From the listing below, restate word for word the lines from the line containing "Frame 4, 00:03" down through the line containing "Frame 12, 00:14". Exclude pictures.
****
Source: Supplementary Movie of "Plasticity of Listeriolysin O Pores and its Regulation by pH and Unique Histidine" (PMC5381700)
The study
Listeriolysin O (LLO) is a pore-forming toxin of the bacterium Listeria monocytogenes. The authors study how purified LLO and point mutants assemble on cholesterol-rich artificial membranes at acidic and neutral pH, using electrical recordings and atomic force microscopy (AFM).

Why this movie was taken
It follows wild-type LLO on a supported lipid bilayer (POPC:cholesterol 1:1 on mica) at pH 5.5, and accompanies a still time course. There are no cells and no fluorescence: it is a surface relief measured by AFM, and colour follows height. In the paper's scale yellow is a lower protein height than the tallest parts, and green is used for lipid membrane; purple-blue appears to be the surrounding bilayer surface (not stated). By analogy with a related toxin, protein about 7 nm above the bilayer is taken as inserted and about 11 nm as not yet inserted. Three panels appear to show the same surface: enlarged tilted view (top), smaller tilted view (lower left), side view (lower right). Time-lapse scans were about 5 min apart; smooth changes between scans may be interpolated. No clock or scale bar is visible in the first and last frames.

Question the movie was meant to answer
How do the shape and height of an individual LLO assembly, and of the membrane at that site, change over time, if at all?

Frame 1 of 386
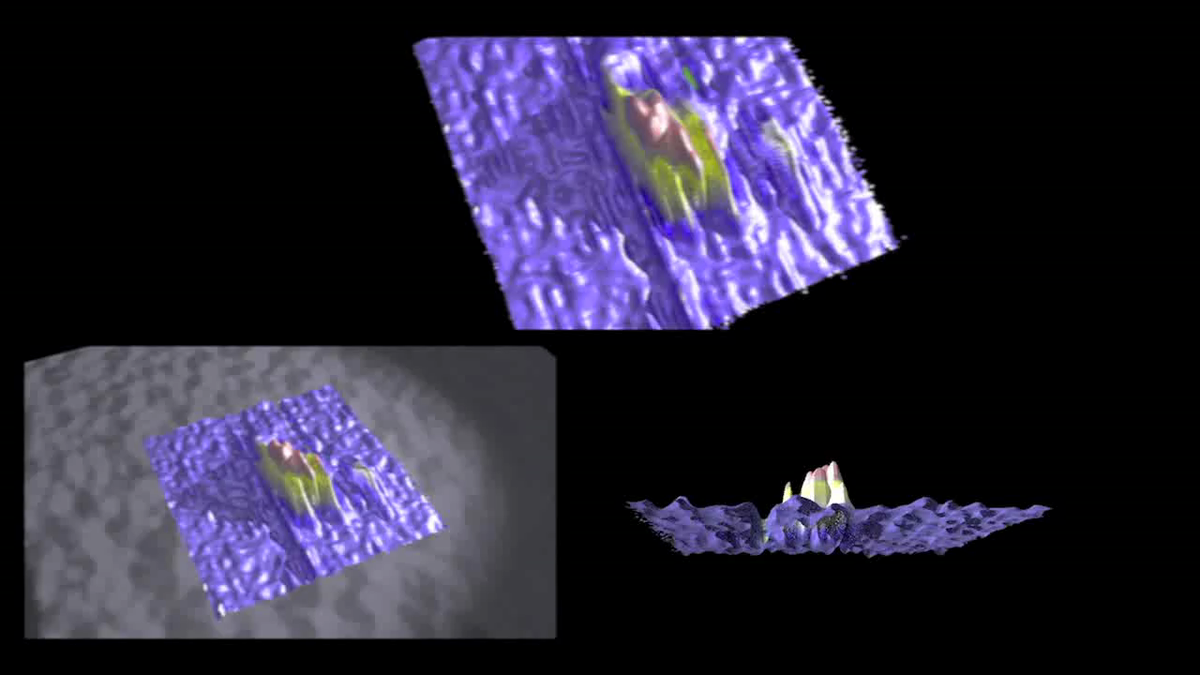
Listeriolysin O (LLO) has already assembled on the bilayer: a compact cluster stands well above the surrounding lipid. The membrane is half cholesterol, the lipid that LLO needs for binding, and the pH of 5.5 resembles the acidified phagosome from which *Listeria* uses this toxin to escape.

In related cholesterol-dependent cytolysins, monomers bind upright through their tip domain and join side by side into arcs or rings. Each subunit then sinks toward the membrane as its helical bundles unfold into β-hairpins that span the lipid, so height above the bilayer (about 11 nm before insertion, about 7 nm after) reports the step reached.

Here the assembly is uneven. A tall crest with several peaks adjoins lower protein, with a narrow cleft between them, and the side view confirms the unequal heights. Subunits at different stages of insertion could coexist, but stacked protein would look similar, and without a height scale I cannot assign either state. No closed ring or open pore is resolved. A shallow groove beside the cluster may be disturbed lipid, though it runs along the same direction as streaks that scanning could produce. A smaller, lower ridge nearby is possibly a second deposit.

The test is whether this assembly sinks, spreads or alters the lipid beneath it.

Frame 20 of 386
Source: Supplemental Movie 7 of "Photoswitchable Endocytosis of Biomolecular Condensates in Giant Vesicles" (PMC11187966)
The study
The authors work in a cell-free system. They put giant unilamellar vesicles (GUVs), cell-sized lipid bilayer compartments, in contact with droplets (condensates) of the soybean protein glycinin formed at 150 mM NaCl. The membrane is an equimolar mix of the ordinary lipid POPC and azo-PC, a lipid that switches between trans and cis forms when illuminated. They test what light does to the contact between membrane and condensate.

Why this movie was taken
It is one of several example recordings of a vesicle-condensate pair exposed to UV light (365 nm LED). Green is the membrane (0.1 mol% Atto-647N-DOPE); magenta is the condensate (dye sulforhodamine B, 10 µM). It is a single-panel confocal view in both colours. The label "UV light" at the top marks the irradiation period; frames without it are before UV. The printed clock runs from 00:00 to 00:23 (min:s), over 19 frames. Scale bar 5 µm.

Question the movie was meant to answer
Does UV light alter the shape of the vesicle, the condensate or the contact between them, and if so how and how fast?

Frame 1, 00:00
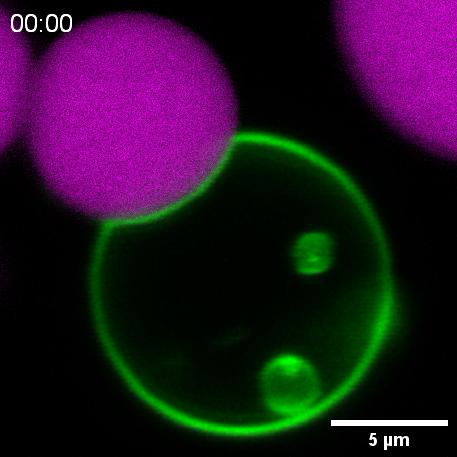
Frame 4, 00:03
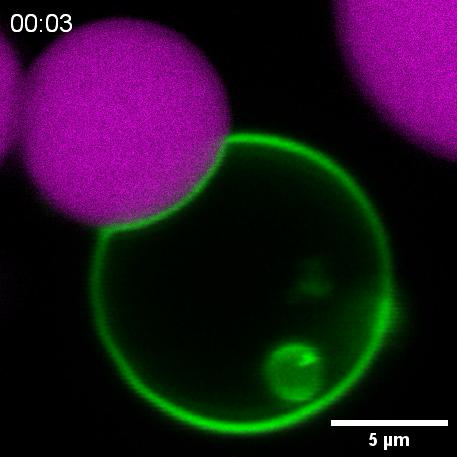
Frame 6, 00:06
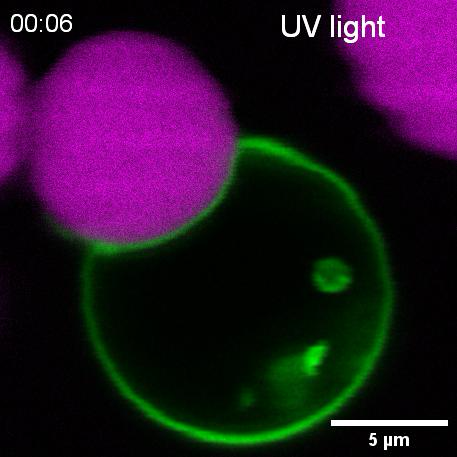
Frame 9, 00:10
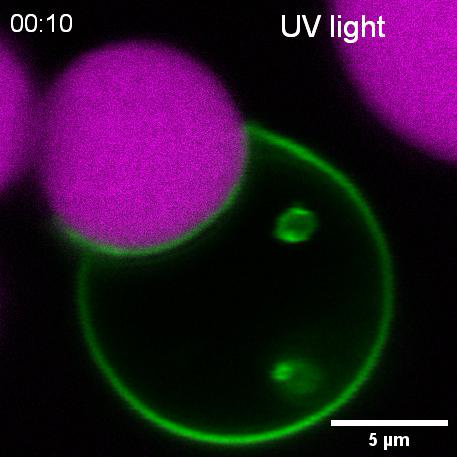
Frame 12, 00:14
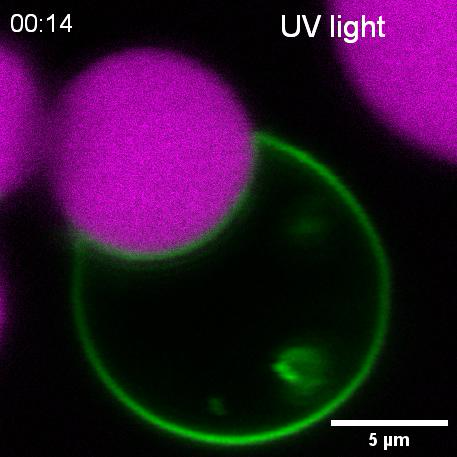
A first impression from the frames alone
Membrane spreads over the condensate in one fast step and then stops while UV stays on. Seen: before UV the contact is a short arc with two sharp kinks. By frame 6 it is longer, and by frames 8-9 it lines almost half of the droplet outline, then stays there to the end. The droplet remains round, so the membrane does the adapting. Established: trans-to-cis azo-PC enlarges the area per lipid and softens the bilayer. Inference: adhesion spends the new area within seconds until tension returns. The stop would then mark either a tension-limited balance or the isomerization steady state, and these have different consequences. If tension limits it, more area would give more engulfment. If adhesion energy itself changes with the isomer, the final contact angles would shift even in a vesicle with plenty of spare area.

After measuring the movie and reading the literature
UV light makes a vesicle wrap a droplet
Within seconds of UV, a light-sensitive vesicle wraps further around a protein droplet and then holds, as the paper already reports; the outline here settles over about 9 s rather than in one step.

Ultraviolet light flips the azobenzene lipid into a bulkier shape, so the vesicle gains membrane. The question was whether the vesicle then spreads over its droplet in one quick step and stops.

What could not be tested comes first. There is no z-stack, graded light dose or deflated vesicle for this pair, so what sets the endpoint stays open, and the azo-free control is the paper's (Fig S6).

The spreading is real. The green-lined part of the droplet outline is about 100 degrees before UV, 132 in frame 6 and 150 from frame 7. Frame 5 is torn mid-scan. All 4 of 4 pairs examined engulf after UV, three measured and S3 by eye; both pairs that received blue light reversed.

'One step, then stop' is too simple. Penetration depth is 0.43 before UV, 0.78 at frame 8, 0.92 at frame 12 and 0.98 at the end. The arc looks finished early because a green tail on the lower left runs beyond the junction until the bare membrane meets it by frames 10-12, probably an oblique edge. The section also drifts: droplet radius shrinks and modelled volume is not conserved, so absolute areas are not trusted.

'The droplet remains round' holds only roughly. Before UV its contact side is flatter than its free side (about 5.3 against 4.4 micrometres), and less so later. Read as a force balance, the membrane-to-droplet tension ratio falls from about 0.23 to 0.1 or less and does not recover. That would contradict the idea that tension returns. But this relief appears in 1 of 3 pairs: S8 shows none, S2 goes the other way, and control arcs scatter widely. I therefore give it little weight. The geometric factor does not fall here, unlike the paper's average, but single sections distort angles.

The paper already holds the main result: rapid growth of the adhesion zone, depth against time with a plateau in 2-9 s, this pair in Fig S3a, an affinity change and area budgets.

I conclude that new membrane area feeds the contact (about 80%, inferred), perhaps helped by higher affinity. The finding is ordinary for this paper; what is left as new is a description of one pair.

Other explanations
1. Rotation or focus shift fakes the longer contact. For: droplet and neighbour shift, section radius falls, volume not conserved, out-of-plane tail; S1 warns of exactly this. Against: 4 of 4 pairs engulf at UV onset, 2 of 2 reverse; S2 p rises 0.07 to 0.8. About 10% as main cause, near certain as a contributor to the numbers.

2. Isomer-dependent adhesion. For: the paper's mean geometric factor, about 0.95 trans to 0.72 cis, n = 5 per condition. Against, in this pair: 0.84-0.86 before, 0.89-0.99 after, no fall. In S2 the post-UV value is 0.88-0.93, but its pre-UV fit hit a limit. Single sections are invalid for angles by the paper's own account. About 50% as contributor, 10% as sole driver.

3. Plateau is the isomerization steady state. Earlier vesicle response time is about 0.5 s (other azo-PC fractions and lamp), shorter than the 9 s here. About 30% as a joint limit.

4. UV alters the protein or dye. Against: FTIR unchanged, POPC control inert. Under 5%.

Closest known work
Nearest: PMC11187966 (opened, source): same event, same pair in S3a, kinetics, area mechanism, affinity change and control. Left as new: only a frame-by-frame description of one pair (two-phase time course, contact flattening), not an established effect.
PMC10203268 (opened in passages): same glycinin system, force triangle and geometric factor, osmotic excess area; no light.
PMC10625111 (opened in passages): azo-PC area gain and sub-second response; no condensates.
PMC9354246 (opened in passages): coacervate engulfment in seconds and its dependence on scaled membrane tension; no light.
PMC9965763 (opened in passages): theory from contact angles to tensions.
PMC6096984 (abstract only): light-driven vesicle area increase and budding.

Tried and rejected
Tension gauge from contact flattening: tested in three pairs. S7 contact radius falls 5.2-5.5 -> 4.3-4.8 um. S8 contact 3.6-3.7 um, equal to the droplet's 3.7, and no fall after. S2 contact 4.3-4.4 against droplet 4.15 before, 4.4-4.6 against 4.0 under UV, i.e. flatter, the opposite. Not general. The short pre-UV contacts in S2 and S8 make their fixed arcs include free surface.
Contact angles in S2 before UV hit a fit limit; S8 output was truncated.
Green-ridge radii in S2 and S8 scatter from 0.3 to 1.8 times droplet radius; the S7 free-side radius failed for frames 1-5 there, so a check is used.
Spherical-cap area budget: modelled volume not conserved.
Bare-membrane departure from a circle as a slackness test: contaminated by the tail and inner vesicles.
Tail as folded double membrane: not separable from an oblique edge.
****
Exercise output:
Frame 4, 00:03
Frame 6, 00:06
Frame 9, 00:10
Frame 12, 00:14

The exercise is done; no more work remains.